I’m so happy that you enjoyed it, Nicole! Thank you for sharing this kind review!
Was trying to stay away from fried foods so I decided to try this recipe. Looks delicious here but was highly disappointed afterwards. Followed the recipe to a T. Took it out of the oven and not only wasn’t it cooked all the way through but it looked nothing like the pic. Ended up putting it in the air fryer to finish it up and that’s how it ended up turning out good. I think the pic on here is fake. Won’t try this again with these steps.
I’m sorry this recipe didn’t turn out as you hoped. Unfortunately, it’s so hard to say what might’ve gone wrong without being in the kitchen with you. The baking method has worked well for me (and other readers), so I truly wish it would’ve been a hit for you too!
This recipe turns out great every time I make it, no matter the protein. I’ve used both chicken and chops. A definite keeper!
Hi Lisa! So glad you enjoyed the chicken! Thank you for this kind review!

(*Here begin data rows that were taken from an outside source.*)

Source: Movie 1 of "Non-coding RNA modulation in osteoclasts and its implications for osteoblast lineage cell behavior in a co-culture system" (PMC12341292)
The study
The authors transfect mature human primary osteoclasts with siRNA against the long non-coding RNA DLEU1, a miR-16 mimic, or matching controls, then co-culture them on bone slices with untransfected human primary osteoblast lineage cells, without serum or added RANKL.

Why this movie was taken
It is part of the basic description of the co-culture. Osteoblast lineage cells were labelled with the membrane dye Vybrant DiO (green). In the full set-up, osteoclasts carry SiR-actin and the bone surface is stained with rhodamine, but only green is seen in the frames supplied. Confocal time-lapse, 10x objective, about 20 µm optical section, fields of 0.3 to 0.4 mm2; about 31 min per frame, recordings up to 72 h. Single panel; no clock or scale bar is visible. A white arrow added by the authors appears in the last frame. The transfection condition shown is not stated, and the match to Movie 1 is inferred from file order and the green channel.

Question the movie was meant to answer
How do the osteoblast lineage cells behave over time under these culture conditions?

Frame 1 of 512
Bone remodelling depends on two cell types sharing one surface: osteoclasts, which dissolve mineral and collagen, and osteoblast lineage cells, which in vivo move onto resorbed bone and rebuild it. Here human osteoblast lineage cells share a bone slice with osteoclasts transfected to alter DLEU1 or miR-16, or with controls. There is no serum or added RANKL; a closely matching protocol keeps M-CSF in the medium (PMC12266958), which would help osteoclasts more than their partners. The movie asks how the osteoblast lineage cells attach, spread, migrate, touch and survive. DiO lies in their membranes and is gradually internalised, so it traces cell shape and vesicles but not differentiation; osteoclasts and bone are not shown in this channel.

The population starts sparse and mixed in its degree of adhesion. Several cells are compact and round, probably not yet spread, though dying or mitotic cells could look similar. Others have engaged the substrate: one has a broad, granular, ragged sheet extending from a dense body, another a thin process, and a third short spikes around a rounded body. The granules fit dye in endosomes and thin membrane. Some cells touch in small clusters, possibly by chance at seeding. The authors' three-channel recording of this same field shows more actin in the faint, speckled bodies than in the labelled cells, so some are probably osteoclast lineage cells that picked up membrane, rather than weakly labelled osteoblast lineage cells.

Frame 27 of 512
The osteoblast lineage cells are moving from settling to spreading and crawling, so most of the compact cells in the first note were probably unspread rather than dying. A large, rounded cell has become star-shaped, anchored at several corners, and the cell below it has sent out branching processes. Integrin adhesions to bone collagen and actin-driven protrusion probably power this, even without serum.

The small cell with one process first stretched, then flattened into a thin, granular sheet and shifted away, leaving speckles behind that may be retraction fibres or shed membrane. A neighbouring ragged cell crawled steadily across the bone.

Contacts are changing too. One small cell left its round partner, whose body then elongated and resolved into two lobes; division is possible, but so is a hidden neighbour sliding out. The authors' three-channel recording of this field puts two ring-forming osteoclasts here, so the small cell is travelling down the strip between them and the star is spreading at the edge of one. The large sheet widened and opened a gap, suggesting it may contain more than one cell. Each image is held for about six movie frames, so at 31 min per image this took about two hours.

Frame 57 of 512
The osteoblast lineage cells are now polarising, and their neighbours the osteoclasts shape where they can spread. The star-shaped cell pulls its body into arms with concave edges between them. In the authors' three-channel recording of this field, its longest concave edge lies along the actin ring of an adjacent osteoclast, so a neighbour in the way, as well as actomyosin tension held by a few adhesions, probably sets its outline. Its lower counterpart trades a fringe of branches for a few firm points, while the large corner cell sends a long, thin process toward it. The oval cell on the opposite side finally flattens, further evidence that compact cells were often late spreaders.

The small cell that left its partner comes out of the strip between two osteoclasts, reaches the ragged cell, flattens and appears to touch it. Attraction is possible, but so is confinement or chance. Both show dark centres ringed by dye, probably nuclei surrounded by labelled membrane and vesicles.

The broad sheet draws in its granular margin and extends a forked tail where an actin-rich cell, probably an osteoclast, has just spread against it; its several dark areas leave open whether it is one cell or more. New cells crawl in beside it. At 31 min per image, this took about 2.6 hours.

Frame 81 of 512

The buttermilk made the chicken moist and tender and I will use the marinade again. Unfortunately, the cornflakes made the coating overly sweet and my family found it to be unpleasant. The finished chicken didn’t taste anything like traditional fried chicken.
I’m sorry to hear the recipe wasn’t to your taste, Carol. I know it’s disappointing to try a new recipe and not enjoy it. I (and many other readers) have enjoyed it, so I really wish they would’ve been a hit for you too!